# Required action
Within the records that follow, find every line containing the string "advances". Copy those lines.

(Records excerpted from a collection)
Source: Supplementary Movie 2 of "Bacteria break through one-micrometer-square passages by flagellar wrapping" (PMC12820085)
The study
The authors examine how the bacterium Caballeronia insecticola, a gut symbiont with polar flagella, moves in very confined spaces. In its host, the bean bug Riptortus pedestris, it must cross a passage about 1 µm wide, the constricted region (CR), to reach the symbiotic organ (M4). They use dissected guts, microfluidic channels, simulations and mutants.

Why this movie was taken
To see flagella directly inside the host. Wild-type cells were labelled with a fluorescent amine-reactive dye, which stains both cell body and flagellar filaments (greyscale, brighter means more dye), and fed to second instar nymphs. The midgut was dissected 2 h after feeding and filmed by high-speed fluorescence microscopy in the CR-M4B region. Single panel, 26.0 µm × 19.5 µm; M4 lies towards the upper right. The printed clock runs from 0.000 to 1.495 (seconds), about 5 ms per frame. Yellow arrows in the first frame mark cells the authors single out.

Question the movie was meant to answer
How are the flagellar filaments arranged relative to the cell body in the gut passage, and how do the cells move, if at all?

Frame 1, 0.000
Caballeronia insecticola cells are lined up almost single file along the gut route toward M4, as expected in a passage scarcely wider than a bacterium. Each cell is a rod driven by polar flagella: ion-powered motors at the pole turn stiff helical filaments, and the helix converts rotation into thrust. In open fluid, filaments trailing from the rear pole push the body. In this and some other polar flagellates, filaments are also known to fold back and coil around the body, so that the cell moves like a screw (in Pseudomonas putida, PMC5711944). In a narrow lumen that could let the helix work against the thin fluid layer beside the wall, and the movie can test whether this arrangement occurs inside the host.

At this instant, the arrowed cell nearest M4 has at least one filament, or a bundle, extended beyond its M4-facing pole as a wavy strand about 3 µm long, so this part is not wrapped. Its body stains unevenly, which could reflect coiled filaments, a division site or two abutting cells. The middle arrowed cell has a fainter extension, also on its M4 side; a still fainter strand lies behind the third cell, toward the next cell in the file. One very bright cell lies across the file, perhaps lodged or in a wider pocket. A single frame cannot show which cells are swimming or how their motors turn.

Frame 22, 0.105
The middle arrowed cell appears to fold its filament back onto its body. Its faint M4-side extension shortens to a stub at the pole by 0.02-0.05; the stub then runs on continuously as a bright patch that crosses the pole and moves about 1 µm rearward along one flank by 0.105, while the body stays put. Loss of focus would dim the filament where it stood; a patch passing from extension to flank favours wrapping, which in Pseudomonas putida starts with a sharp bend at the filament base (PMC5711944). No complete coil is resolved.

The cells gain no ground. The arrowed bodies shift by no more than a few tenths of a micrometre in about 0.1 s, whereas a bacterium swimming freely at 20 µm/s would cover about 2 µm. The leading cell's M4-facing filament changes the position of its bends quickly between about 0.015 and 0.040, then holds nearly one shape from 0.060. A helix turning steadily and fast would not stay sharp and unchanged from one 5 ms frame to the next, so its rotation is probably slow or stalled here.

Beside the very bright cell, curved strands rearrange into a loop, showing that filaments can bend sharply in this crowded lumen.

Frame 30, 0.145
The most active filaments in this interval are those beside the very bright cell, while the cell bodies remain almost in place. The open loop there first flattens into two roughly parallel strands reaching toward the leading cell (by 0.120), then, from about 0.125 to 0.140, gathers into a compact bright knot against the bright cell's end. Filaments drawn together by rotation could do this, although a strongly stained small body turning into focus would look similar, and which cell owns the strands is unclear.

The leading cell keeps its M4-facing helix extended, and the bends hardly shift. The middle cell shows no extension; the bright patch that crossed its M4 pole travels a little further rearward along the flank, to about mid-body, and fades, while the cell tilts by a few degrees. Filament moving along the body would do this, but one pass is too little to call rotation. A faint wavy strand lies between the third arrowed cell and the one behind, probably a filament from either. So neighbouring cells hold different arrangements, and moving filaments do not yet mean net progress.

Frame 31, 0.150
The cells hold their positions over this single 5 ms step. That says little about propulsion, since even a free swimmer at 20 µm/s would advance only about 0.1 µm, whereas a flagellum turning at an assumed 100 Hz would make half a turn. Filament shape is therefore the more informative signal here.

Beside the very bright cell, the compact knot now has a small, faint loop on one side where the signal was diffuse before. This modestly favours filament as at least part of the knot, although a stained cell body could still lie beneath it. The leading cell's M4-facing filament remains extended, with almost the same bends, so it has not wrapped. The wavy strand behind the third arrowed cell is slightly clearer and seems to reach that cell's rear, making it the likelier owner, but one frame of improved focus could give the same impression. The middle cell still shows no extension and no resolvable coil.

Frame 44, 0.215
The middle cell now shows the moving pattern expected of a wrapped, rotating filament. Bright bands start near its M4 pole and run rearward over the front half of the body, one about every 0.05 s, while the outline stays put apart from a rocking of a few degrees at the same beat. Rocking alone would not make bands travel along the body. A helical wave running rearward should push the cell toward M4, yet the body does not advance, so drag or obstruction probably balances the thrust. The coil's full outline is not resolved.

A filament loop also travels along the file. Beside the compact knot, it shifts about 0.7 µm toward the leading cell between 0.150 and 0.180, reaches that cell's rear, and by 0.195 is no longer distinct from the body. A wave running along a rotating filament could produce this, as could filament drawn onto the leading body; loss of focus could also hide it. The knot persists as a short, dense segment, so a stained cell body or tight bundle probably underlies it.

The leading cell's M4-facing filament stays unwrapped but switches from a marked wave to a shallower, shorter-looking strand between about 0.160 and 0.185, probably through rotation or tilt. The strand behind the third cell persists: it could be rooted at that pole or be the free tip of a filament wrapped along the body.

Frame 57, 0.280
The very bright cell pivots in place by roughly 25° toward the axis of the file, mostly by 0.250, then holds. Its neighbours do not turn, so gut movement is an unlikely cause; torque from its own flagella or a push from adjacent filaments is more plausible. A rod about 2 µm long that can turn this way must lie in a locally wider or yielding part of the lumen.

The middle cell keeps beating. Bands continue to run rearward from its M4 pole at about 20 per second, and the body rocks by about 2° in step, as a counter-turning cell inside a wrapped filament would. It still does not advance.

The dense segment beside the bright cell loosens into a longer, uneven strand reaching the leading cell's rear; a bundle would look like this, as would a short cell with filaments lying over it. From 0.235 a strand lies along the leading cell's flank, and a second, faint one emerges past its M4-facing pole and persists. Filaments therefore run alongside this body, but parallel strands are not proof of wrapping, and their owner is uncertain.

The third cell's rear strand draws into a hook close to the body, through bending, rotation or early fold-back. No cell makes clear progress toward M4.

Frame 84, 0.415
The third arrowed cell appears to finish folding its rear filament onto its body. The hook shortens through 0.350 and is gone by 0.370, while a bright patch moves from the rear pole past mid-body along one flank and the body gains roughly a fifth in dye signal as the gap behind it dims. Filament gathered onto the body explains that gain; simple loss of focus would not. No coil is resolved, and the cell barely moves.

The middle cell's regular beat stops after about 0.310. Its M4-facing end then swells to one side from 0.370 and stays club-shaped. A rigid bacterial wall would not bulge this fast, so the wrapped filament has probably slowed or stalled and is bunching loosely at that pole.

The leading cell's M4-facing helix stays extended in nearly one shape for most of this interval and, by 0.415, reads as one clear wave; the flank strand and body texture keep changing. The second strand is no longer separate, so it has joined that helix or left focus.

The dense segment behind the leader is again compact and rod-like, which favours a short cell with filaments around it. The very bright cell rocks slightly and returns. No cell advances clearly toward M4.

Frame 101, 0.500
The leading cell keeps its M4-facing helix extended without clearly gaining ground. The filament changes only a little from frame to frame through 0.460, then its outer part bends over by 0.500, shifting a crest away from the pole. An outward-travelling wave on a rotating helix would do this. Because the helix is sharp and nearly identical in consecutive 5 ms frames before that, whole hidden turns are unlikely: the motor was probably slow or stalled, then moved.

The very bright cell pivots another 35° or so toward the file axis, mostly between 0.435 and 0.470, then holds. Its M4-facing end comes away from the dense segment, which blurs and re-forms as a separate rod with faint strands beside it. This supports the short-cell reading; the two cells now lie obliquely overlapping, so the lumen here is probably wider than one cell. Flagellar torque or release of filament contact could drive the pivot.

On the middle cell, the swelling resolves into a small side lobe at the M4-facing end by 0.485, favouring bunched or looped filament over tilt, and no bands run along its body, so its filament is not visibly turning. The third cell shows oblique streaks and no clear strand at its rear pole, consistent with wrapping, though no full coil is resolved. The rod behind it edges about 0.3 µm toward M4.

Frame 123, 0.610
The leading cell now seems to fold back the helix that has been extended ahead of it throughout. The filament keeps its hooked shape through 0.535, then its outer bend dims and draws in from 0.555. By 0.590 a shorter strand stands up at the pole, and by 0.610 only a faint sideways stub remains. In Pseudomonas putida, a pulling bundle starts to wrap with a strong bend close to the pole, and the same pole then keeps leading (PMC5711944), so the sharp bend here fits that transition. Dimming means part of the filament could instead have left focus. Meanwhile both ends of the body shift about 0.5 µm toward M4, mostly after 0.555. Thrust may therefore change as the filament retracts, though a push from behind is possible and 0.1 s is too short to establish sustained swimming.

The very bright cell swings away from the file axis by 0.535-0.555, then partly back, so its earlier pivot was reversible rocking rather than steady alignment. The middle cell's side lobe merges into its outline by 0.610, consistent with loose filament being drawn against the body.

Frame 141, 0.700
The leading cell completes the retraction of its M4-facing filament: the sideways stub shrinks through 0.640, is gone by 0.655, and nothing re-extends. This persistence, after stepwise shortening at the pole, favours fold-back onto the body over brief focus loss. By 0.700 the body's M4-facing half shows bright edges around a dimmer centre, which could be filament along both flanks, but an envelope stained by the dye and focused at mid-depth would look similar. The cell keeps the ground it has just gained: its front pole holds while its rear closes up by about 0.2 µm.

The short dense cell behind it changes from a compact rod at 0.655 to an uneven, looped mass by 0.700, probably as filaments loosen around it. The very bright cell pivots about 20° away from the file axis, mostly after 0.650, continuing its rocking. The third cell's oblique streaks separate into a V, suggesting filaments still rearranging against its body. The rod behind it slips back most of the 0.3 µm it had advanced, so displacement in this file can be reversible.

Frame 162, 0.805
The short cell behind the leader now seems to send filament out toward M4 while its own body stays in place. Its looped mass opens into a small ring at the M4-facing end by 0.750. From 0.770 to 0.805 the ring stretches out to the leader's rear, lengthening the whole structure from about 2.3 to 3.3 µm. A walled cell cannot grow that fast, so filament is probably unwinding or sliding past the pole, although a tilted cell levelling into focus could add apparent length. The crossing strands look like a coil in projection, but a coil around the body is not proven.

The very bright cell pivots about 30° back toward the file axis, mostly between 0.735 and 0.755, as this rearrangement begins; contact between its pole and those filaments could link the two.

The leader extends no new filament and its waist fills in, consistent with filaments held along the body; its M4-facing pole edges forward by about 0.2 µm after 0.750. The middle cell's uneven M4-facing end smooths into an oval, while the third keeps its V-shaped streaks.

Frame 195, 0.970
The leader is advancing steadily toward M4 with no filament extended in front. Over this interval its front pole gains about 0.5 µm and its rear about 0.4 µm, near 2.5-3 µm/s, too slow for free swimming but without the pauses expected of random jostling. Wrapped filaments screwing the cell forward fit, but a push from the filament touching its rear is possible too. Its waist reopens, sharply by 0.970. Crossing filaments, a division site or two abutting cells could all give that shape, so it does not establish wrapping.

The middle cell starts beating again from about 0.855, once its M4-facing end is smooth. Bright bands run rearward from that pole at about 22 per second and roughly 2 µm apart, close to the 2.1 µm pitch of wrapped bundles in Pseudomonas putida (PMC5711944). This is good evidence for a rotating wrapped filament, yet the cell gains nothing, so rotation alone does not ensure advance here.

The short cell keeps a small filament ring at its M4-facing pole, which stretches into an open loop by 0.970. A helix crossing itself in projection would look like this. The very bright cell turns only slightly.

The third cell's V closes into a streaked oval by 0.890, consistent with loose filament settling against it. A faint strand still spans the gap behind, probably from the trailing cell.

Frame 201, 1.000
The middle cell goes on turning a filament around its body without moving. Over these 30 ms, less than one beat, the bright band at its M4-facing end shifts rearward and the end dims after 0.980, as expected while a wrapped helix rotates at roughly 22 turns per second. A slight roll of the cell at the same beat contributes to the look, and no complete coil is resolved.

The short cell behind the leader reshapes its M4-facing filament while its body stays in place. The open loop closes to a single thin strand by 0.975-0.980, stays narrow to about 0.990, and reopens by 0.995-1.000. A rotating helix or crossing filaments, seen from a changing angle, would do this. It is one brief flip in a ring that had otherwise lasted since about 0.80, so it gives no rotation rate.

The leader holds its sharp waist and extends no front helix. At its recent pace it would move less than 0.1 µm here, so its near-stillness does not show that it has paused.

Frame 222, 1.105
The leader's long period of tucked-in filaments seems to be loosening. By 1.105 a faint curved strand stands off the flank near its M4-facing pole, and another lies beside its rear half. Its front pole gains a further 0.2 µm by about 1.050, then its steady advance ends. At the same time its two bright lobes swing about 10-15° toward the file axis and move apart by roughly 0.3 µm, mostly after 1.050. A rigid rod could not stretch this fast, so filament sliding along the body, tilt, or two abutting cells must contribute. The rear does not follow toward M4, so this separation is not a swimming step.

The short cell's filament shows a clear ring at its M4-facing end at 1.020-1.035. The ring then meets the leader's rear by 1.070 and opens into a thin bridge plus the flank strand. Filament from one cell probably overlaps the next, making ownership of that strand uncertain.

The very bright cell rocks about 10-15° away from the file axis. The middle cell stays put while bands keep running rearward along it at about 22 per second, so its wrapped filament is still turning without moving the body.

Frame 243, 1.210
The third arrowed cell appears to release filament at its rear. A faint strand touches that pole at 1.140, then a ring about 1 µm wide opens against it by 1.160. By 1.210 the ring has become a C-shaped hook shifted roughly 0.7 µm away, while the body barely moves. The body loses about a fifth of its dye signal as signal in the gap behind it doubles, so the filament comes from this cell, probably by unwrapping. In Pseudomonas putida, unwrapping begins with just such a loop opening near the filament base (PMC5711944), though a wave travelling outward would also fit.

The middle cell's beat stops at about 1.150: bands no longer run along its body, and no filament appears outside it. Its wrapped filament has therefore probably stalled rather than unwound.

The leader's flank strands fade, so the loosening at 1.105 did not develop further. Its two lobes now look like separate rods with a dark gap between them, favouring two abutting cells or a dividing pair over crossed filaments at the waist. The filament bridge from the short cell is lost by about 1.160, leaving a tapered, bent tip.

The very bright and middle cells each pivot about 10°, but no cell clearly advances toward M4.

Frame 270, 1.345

# Task result
The dense segment behind the leader is again compact and rod-like, which favours a short cell with filaments around it. The very bright cell rocks slightly and returns. No cell advances clearly toward M4.
The very bright and middle cells each pivot about 10°, but no cell clearly advances toward M4.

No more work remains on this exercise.